The plaintiff instituted this suit in the circuit court of the City of St. Louis, March 15, 1907, to recover damages from defendant on account of the death of William W. Peters, husband of plaintiff. Peters, who was a car repairer in the employ of defendant, on January 8, 1907, while walking between two tracks in the yards of the defendant in said city, was killed by being struck by a number of telegraph poles which fell from a car being moved on one of the tracks. The poles had been taken from a car that had become out of order, and loaded on another car, for the purpose of being carried to their destination.

The testimony tends to prove that a crew of men were at work transferring the poles from the defective car, and in performing this work, the poles were taken from the defective car and rolled on skids to the other car. Stakes had been put on the side of the car opposite from where the loading was being done, and the poles had been loaded against the stakes on that side of the car until they showed signs of the load against them. When all the poles but five had been loaded, the skids were so steep that it was difficult to load any more by hand. The men then attempted to move the car down the track a few feet to where there was a derrick that they could use in loading the remaining poles. In moving the car they used bars which they put under the wheels and "pinched" the car along. When the car had been moved about ten feet, some of the standards on the loaded side gave way and the poles fell off and upon the deceased, who was passing along the track at that point, and he was killed thereby.

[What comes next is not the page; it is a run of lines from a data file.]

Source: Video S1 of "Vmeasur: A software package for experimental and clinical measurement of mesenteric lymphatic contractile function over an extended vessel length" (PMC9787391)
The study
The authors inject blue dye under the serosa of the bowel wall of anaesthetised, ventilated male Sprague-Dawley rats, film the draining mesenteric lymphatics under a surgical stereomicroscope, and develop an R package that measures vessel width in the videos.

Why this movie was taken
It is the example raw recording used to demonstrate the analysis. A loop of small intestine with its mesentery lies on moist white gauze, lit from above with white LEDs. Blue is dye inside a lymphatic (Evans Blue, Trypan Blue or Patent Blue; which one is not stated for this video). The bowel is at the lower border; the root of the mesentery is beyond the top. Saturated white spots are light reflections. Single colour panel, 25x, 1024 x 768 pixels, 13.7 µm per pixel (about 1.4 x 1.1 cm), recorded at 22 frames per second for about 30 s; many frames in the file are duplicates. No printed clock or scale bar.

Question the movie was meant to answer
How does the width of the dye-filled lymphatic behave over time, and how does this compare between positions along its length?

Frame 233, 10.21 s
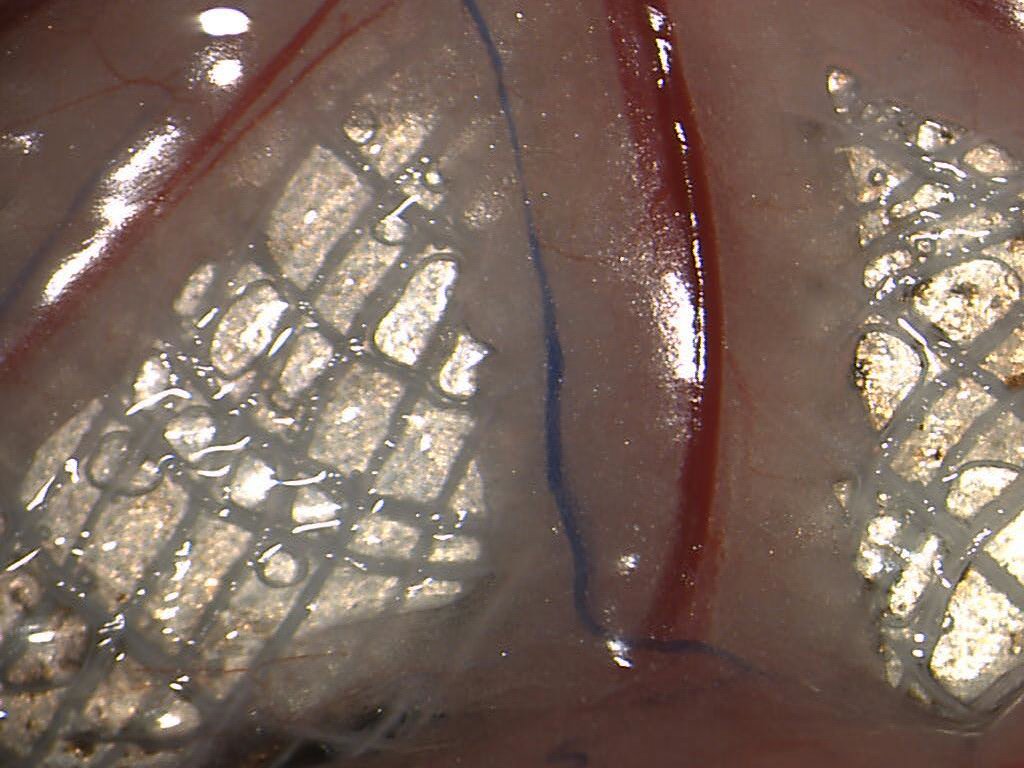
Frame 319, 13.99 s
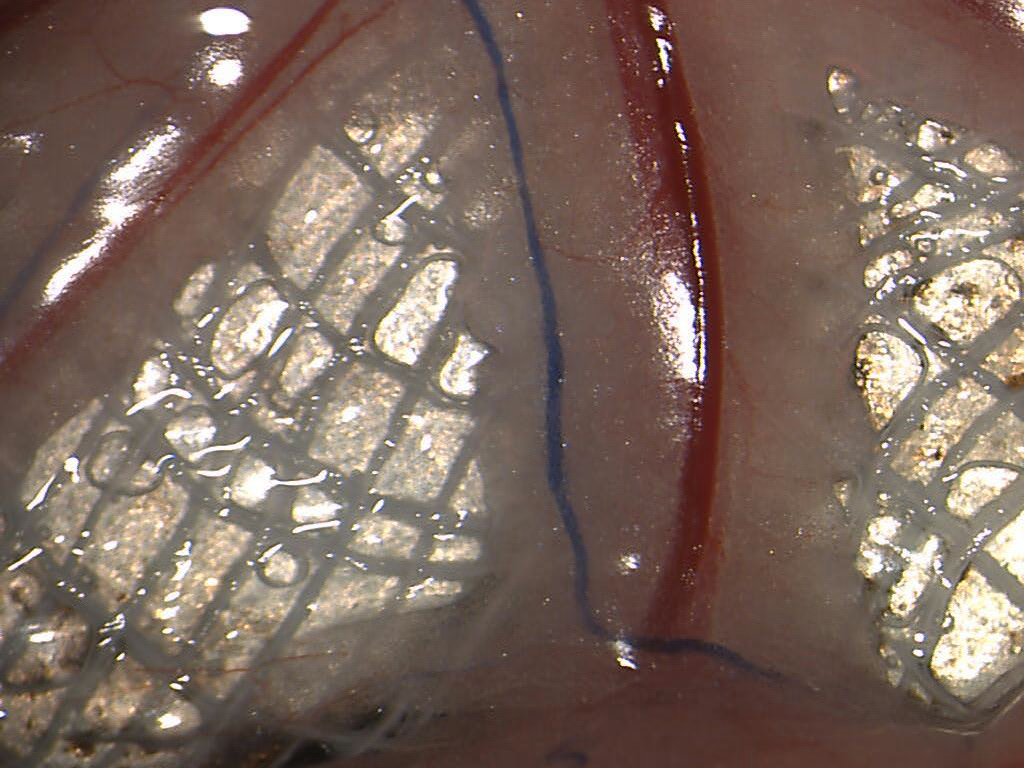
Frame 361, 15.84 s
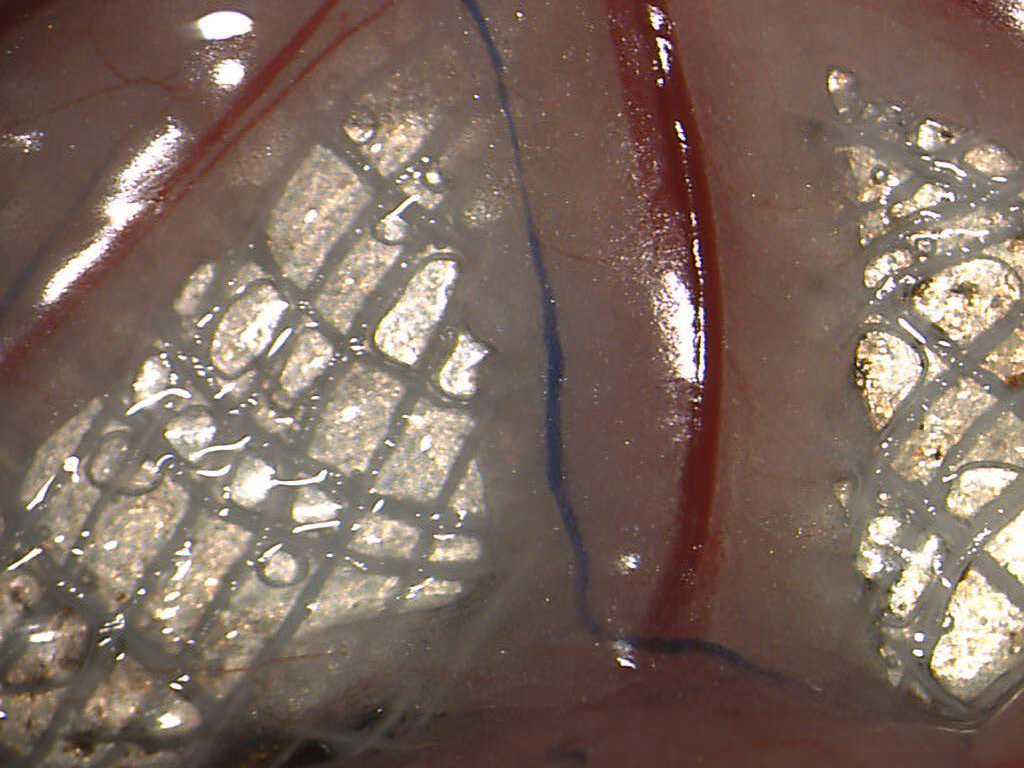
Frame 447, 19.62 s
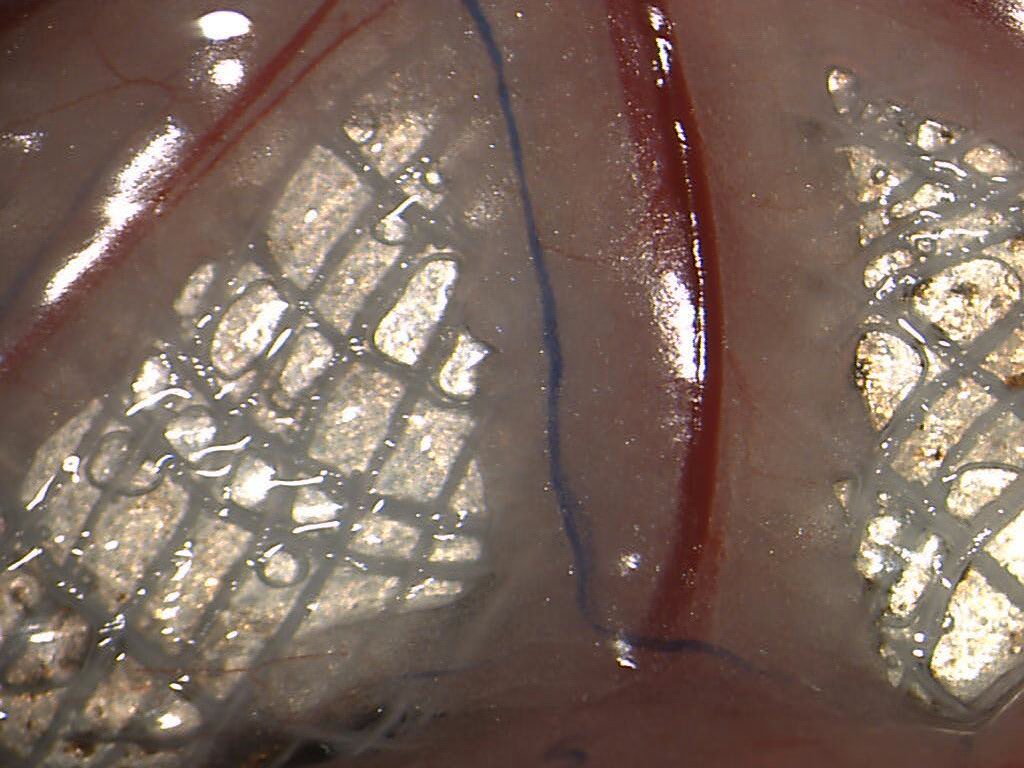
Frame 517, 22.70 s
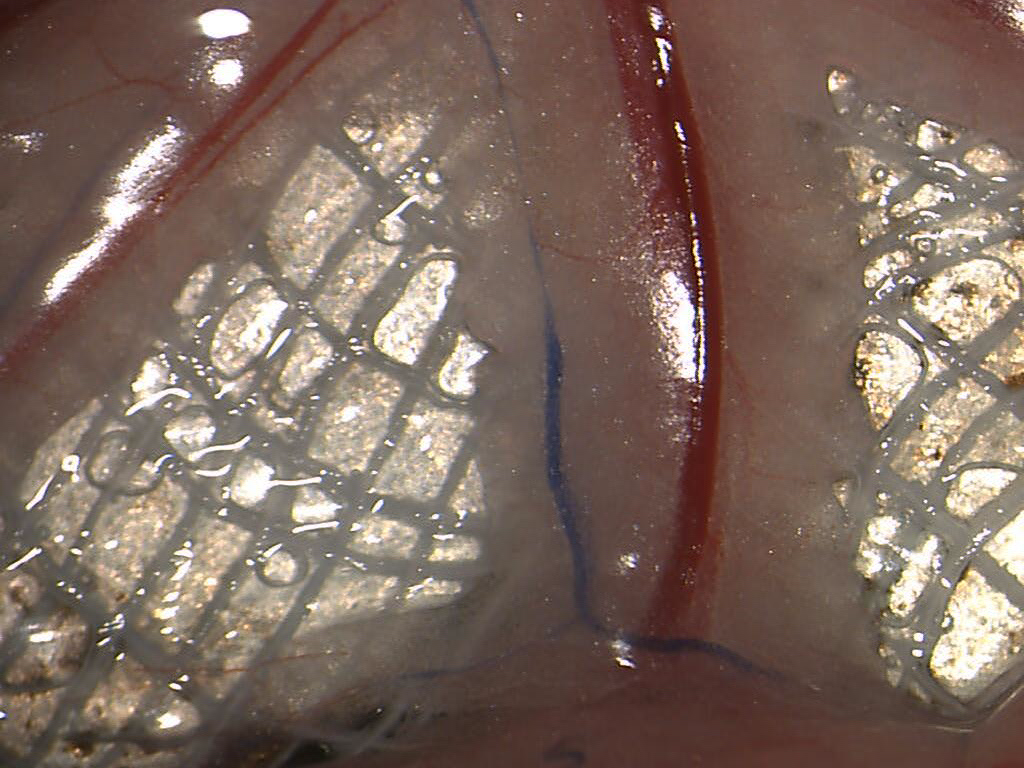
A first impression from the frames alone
One of five contractions passes the bulge and continues bowelward as a slow sequence against the expected flow direction. Seen: in the third systole narrowing appears midway on the root side near 15.4 s, at the bulge near 16.6 s, low in the middle stretch near 17.5 s and along the bowel near 18.4 s. The middle stretch is visibly thinner at 18.8-20.5 s than at 16.3 s and has recovered by 22.3 s. In the first, second and fourth systoles it stays full; the fifth is cut off about a second after onset, too early to judge. The bulge narrows about a second before the root side starts refilling, so drainage into a relaxing chamber cannot easily explain the start. Inference: the path is roughly 6 mm by my estimate from the stated scale, giving about 2 mm/s, slower than the roughly 10 mm/s lymphatic electrical conduction cited in the notes. Delayed triggering from chamber to chamber, with a junction that passes only some beats, would fit both the low speed and the rarity. The slimming of the middle stretch near 1 s may be the tail of an earlier event.

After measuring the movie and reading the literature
One lymphatic squeeze crosses a bulge, running backwards
In one film of one rat, the gut-draining lymph vessel squeezes about every six seconds and most squeezes stop at a bulge, but one was seen to carry on a short way toward the gut, while the only visible parcel of lymph there did not move backwards.

First, what cannot be settled: the film has no calcium signal, pressure or second animal, and it lasts five to six beats. Cause is untested, and the crossing is one filmed event.

A mesenteric lymphatic is a chain of small pumps separated by valves. Here the root-side stretch squeezes every five to six seconds. The first reader thought one squeeze crossed a bulge and crept about 6 mm toward the bowel.

The upper half of that path holds. In 1 of 4 fully filmed squeezes, the third, the bulge and the stretch beyond lose about a fifth of their width. In the other three they change by 5% or less. Counting only early falls, before anything else disturbs the signal, narrowing starts at 15.1 s on the root side, 15.6 s near the junction, 16.0 s at the bulge and about 16.3 s just beyond: 3 mm at roughly 2 mm/s. The middle loses dye while the root side is still emptying; refilling starts only at 17.3-17.7 s. Drainage therefore cannot start it, although it probably deepens it later.

The lower half does not hold. A pale slug of dye-poor lymph is in the lower stretch from 14 s, before the squeeze, and is swept rootward between 17 and 18.3 s, on top of the reported step at 17.5 s. A faint side vessel at the elbow is its likely source (inferred). The bowel segment fades more strongly at 8-10 s with bowel movement and no crossing. The lower middle shows no width loss before 17.2 s.

'One in five' also needs care. An equal slimming is under way at frame 1, so 2 of 5 beats are accompanied by it, but the earlier one has no onset. The second and fourth squeezes narrow the junction more than the third without crossing, and the middle starts almost at once along its length by contrast. A middle chamber with its own slower clock is therefore a serious rival, at about 30% against 55% for a retrograde crossing. No reflux of lymph with the contraction was seen.

The paper's heat map ends at the bulge and plots the start of the event; the passages I read say sections contract at a similar time (Fig 1, a check, shows only the setup). Retrograde and part-way waves are documented in rat mesenteric segments ex vivo (PMC12148206). This is a plausible in vivo instance of known behaviour. Minutes of film, with calcium on both sides of the bulge, would separate passage from coincidence.

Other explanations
1. Middle chamber with its own slower clock, about every 18 s, falling by chance near root beats 0 and 3. FOR: near-simultaneous start along the middle; junction strength does not predict crossing. AGAINST: unbroken onset order up to the bulge. With one filmed onset, chance coincidence cannot be tested. About 30%.
2. Passive emptying into the relaxing root side. AGAINST as the start: middle dye falls from 16 s, root refill begins 17.3-17.7 s. Likely adds to the thinning afterwards. About 8% as main cause.
3. Dilution by dye-poor lymph, probably from a side vessel at the elbow (origin inferred). Accounts for pallor low down from 14 s and likely the sharp dip at 17.5-18.3 s; does not account for FWHM falling at 16 s above it. About 4% for the bulge event; very likely for the claimed low-stretch step.
4. Bowel movement, stretch, focus: probable in the bowel segment; about 2% for the bulge event.

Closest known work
Nearest: PMC12148206 (opened). Rat mesenteric segments with 3-4 valves, ex vivo: 63-77% retrograde waves; waves that fail to conduct the full length, at lower speed, under imposed flow; discontinuous waves with raised outflow pressure. It cites a 50:50 direction mix in rat mesentery in vivo (Zawieja 1993) and variable entrainment between adjacent lymphangions. Left as new: only an in vivo example over several millimetres in which most beats stop at one visible bulge and one passes.
PMC7600536 (opened): mouse popliteal; 92.6% start downstream in vivo; 7-10 mm/s; all control waves conduct fully; cut-off waves in Cx45-deficient vessels. Differs in species, speed and intermittent passage.
PMC9787391 (source, opened): plots the bulge part only.
PMC10692214 (abstract only): model of contraction timing.
PMC1159373 and PMC6771293: tried, not in the open collection, unread.

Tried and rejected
Fixed-threshold width fails where the root side nearly empties and near the elbow glare; FWHM, red absorbance and blue/red contrast were compared instead. Mean FWHM was distorted by outliers, so medians were used. Half-fall timing was partly replaced by early onsets up to 17.2 s, because the slug affects later data. A fixed fall of 15% is not reached beyond arc 312 before 17.2 s, so order there rests on the 5-10% levels. The first Video S2 outline threshold returned zeros; corrected in a check. The 6-mm sequence was rejected below the middle stretch. Systole 5 cannot be judged: the film ends and the whole field moves up to about 5 px after 28 s.

The plaintiff offered testimony tending to prove that in moving the cars loaded with telegraph poles the standards are secured either by nailing boards across from one to the other, or by wires. But the witnesses testified that this was not done until the car had been finally loaded and ready for shipment. The only evidence as to the character and strength of the standards, showed that they were of the usual size and ordinary strength used for such purposes, and that they gave no indications of being defective, and were in fact the same ones used in hauling the poles into the yards.

The petition is in two counts. The first, under section 5425, Revised Statutes 1909, and the second under section 5426 of said statutes. On the trial before a jury, a verdict was rendered in favor of the plaintiff on the first count, in the sum of seven thousand dollars, and in favor of the defendant on the second count. The defendant appealed from the judgment subsequently rendered on the verdict.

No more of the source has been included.